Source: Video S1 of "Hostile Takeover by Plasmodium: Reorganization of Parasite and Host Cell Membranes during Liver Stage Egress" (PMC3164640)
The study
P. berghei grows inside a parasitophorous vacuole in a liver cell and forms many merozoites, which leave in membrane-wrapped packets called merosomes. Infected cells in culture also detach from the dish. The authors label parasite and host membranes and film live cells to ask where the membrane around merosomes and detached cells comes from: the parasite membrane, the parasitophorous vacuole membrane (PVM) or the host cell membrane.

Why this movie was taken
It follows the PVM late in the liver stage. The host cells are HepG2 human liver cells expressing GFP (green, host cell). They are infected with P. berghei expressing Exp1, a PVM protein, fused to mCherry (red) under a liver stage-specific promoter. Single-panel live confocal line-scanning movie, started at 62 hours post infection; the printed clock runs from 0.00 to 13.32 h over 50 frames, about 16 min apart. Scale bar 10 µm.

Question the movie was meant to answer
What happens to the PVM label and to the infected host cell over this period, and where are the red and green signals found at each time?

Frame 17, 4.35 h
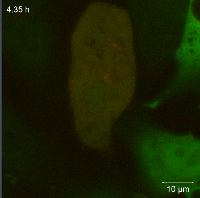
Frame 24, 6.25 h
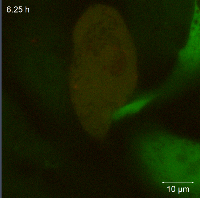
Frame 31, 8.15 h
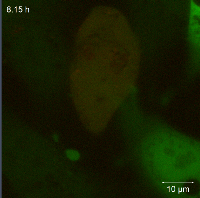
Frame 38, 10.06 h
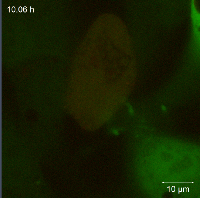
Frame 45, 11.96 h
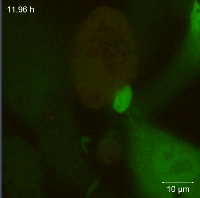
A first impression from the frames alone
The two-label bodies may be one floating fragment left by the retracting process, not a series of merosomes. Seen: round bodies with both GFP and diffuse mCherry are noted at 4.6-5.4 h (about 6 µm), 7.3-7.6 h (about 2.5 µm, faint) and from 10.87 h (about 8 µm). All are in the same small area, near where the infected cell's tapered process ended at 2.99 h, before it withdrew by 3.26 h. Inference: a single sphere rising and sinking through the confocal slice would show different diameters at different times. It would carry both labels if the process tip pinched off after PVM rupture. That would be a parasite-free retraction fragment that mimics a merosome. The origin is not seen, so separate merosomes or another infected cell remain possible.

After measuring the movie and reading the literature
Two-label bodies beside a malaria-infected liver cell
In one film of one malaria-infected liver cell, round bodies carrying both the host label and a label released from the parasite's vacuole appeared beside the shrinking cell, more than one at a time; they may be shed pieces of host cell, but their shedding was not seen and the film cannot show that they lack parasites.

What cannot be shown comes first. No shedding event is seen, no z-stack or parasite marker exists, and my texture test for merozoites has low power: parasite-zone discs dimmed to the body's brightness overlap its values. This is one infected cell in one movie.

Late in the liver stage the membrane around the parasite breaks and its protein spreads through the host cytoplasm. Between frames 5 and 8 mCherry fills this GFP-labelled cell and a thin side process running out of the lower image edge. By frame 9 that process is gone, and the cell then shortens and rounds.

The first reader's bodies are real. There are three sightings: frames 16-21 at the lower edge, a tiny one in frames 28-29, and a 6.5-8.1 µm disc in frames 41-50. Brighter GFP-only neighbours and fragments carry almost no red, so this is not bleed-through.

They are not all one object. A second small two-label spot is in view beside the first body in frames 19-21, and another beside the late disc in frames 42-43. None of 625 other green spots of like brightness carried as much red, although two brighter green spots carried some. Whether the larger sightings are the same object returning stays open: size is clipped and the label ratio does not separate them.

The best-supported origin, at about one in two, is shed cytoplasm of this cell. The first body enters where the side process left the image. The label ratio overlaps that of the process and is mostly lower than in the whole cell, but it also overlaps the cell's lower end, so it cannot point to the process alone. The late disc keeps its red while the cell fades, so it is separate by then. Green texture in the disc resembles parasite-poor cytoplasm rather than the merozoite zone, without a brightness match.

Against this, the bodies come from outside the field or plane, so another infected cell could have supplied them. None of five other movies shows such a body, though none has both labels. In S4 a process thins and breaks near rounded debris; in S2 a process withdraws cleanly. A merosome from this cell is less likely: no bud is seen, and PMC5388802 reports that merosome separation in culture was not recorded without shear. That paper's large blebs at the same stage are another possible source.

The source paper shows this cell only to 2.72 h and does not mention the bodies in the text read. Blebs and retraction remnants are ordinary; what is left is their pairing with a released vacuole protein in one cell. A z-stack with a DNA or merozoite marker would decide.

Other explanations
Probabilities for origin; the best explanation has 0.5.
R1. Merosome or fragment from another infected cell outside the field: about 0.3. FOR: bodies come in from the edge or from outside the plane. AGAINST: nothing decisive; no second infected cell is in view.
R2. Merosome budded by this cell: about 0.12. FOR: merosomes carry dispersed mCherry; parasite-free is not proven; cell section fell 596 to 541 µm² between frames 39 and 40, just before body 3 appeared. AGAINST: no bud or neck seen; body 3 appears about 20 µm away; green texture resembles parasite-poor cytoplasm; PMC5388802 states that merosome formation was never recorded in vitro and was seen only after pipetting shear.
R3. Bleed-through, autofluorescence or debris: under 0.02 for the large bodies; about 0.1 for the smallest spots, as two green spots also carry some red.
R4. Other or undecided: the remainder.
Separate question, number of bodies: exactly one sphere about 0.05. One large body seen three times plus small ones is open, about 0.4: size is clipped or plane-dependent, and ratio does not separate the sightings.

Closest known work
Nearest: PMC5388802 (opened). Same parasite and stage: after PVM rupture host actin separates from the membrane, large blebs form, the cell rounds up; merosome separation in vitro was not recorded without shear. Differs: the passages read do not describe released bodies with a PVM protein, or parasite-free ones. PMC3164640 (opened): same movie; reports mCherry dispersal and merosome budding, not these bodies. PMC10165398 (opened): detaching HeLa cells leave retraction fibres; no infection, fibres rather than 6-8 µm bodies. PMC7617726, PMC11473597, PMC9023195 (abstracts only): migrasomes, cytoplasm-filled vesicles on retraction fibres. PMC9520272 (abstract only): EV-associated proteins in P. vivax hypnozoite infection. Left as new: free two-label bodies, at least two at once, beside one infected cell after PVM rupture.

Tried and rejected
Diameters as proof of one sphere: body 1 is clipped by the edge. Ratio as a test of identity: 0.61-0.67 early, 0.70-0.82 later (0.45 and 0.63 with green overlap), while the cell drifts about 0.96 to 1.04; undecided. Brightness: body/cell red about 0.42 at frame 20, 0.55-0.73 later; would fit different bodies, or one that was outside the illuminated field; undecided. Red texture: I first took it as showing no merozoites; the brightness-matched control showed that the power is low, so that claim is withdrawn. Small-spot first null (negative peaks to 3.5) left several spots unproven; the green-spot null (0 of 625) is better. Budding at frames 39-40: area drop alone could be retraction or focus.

┄┄┄┄┄┄

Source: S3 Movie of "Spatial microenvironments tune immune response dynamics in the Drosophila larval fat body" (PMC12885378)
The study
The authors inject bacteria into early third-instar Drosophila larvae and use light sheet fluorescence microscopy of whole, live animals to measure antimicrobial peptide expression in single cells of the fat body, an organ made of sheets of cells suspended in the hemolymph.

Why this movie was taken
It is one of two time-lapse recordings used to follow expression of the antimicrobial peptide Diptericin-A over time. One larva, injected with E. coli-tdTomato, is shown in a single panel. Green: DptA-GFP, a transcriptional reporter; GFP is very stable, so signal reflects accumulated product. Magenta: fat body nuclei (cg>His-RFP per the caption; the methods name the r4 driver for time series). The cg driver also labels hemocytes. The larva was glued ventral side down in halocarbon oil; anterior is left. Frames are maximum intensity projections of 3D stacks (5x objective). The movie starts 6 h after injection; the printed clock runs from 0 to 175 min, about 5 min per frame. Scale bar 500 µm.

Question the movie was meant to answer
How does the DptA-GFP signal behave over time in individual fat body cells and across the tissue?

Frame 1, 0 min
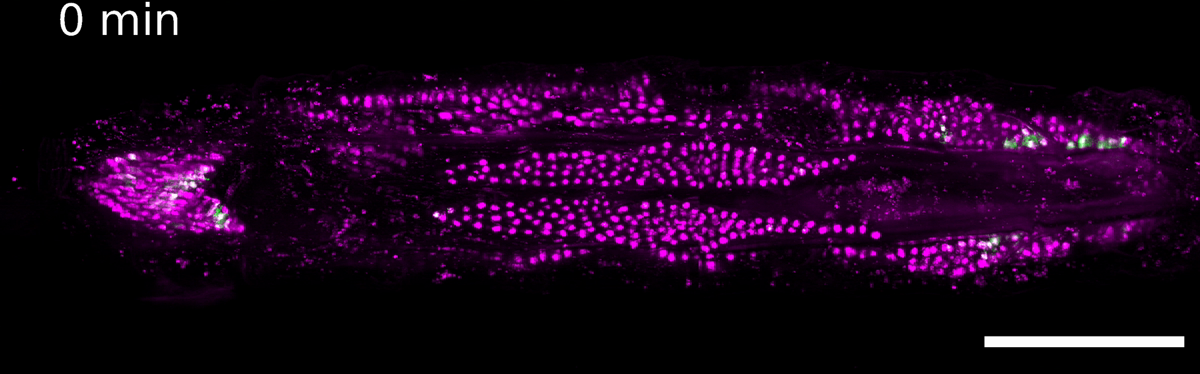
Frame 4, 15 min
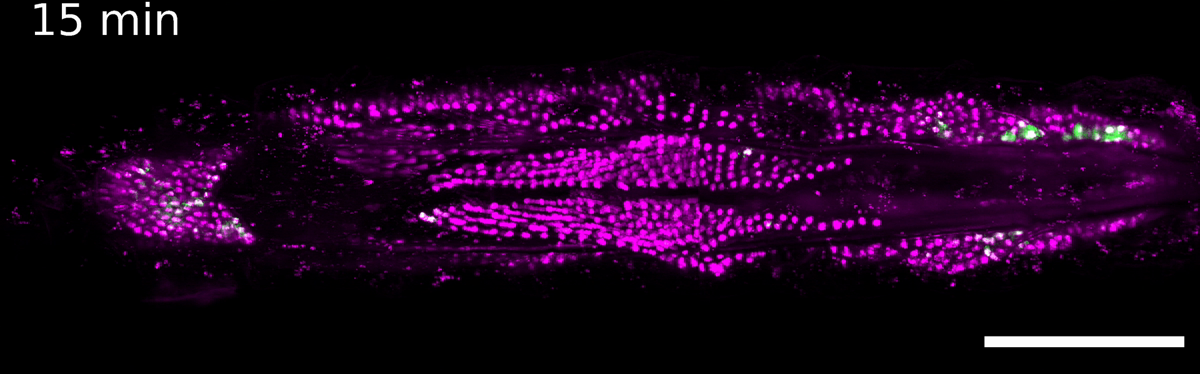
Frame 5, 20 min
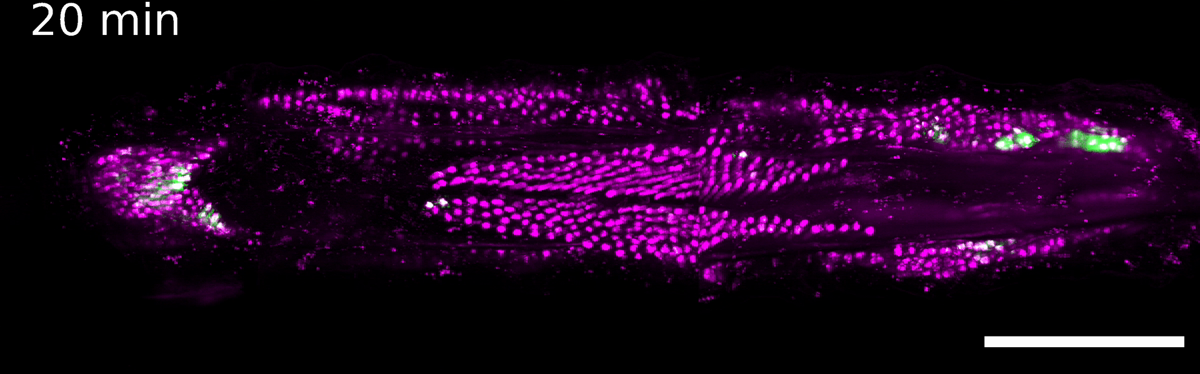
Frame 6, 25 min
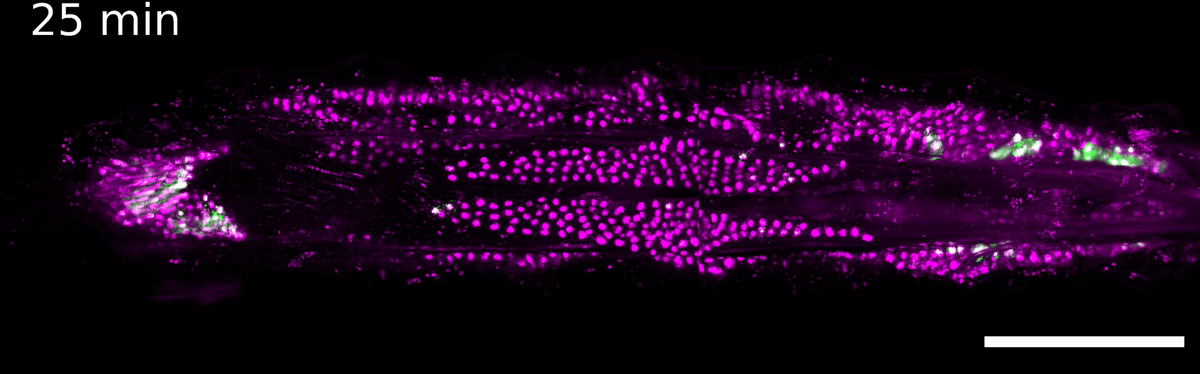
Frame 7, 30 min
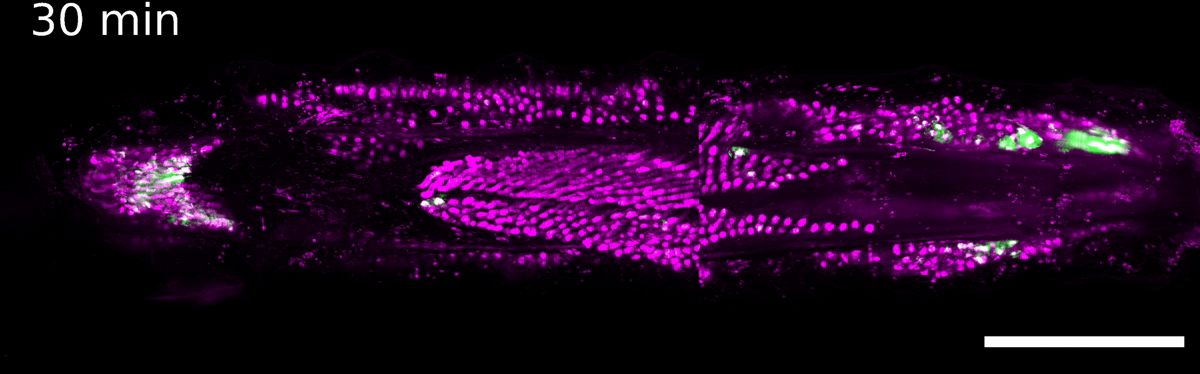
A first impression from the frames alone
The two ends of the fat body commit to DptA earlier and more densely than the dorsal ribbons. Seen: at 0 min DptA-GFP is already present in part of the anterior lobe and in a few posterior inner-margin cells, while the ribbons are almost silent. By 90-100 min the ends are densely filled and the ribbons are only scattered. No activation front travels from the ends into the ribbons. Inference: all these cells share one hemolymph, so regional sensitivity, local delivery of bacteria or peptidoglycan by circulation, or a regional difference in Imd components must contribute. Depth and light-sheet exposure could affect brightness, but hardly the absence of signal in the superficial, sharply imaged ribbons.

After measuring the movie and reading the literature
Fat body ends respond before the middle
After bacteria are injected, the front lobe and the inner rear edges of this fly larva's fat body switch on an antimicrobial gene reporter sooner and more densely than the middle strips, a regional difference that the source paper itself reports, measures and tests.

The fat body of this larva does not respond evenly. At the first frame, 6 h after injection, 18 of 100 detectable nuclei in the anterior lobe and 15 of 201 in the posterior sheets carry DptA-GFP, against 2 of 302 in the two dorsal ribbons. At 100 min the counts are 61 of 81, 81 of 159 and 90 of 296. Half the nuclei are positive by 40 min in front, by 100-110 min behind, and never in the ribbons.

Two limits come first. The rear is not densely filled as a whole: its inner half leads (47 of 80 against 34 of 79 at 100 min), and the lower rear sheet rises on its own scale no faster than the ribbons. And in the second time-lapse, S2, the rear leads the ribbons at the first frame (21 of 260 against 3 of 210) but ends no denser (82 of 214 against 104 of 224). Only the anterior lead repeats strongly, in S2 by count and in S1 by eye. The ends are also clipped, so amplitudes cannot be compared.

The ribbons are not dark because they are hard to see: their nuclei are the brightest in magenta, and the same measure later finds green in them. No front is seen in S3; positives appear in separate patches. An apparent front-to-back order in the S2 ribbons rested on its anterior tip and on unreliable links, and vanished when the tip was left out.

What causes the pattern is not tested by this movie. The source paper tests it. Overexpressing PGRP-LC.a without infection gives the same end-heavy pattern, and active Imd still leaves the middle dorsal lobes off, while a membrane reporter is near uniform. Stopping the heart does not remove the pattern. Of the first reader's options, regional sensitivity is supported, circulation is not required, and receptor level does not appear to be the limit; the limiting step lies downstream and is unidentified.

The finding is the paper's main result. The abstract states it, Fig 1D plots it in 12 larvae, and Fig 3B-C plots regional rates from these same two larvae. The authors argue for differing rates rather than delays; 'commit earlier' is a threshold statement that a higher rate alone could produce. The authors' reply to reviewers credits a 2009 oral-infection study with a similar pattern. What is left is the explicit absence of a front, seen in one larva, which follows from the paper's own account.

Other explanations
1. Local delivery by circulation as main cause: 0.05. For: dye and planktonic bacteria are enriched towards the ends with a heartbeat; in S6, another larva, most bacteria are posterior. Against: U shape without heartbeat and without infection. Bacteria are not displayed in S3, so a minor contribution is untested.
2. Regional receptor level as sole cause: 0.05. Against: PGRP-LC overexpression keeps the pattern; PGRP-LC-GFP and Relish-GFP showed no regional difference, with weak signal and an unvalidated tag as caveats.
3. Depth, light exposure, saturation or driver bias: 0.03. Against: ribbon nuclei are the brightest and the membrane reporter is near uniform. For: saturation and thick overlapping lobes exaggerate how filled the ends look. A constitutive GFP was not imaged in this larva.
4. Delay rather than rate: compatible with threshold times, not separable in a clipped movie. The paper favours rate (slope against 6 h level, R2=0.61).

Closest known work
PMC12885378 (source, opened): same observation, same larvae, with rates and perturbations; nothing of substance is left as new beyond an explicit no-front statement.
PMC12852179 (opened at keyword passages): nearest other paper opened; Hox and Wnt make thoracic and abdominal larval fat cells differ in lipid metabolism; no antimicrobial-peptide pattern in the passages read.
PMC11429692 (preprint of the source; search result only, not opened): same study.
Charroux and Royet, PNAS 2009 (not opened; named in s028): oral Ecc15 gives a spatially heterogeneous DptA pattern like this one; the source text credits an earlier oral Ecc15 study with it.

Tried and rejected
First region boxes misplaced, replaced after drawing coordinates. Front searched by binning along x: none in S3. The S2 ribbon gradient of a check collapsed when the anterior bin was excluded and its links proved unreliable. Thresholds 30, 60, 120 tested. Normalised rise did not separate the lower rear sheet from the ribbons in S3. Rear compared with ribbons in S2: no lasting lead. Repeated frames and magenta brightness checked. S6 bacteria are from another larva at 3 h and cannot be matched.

┄┄┄┄┄┄

**Action item**
Pictures in the entries do not go into the copy. Print only the lines starting at the one containing "Source: S3 Movie" and ending at the one containing "Frame 7, 30 min", exactly as they appear.

**Answer area**
Source: S3 Movie of "Spatial microenvironments tune immune response dynamics in the Drosophila larval fat body" (PMC12885378)
The study
The authors inject bacteria into early third-instar Drosophila larvae and use light sheet fluorescence microscopy of whole, live animals to measure antimicrobial peptide expression in single cells of the fat body, an organ made of sheets of cells suspended in the hemolymph.

Why this movie was taken
It is one of two time-lapse recordings used to follow expression of the antimicrobial peptide Diptericin-A over time. One larva, injected with E. coli-tdTomato, is shown in a single panel. Green: DptA-GFP, a transcriptional reporter; GFP is very stable, so signal reflects accumulated product. Magenta: fat body nuclei (cg>His-RFP per the caption; the methods name the r4 driver for time series). The cg driver also labels hemocytes. The larva was glued ventral side down in halocarbon oil; anterior is left. Frames are maximum intensity projections of 3D stacks (5x objective). The movie starts 6 h after injection; the printed clock runs from 0 to 175 min, about 5 min per frame. Scale bar 500 µm.

Question the movie was meant to answer
How does the DptA-GFP signal behave over time in individual fat body cells and across the tissue?

Frame 1, 0 min
Frame 4, 15 min
Frame 5, 20 min
Frame 6, 25 min
Frame 7, 30 min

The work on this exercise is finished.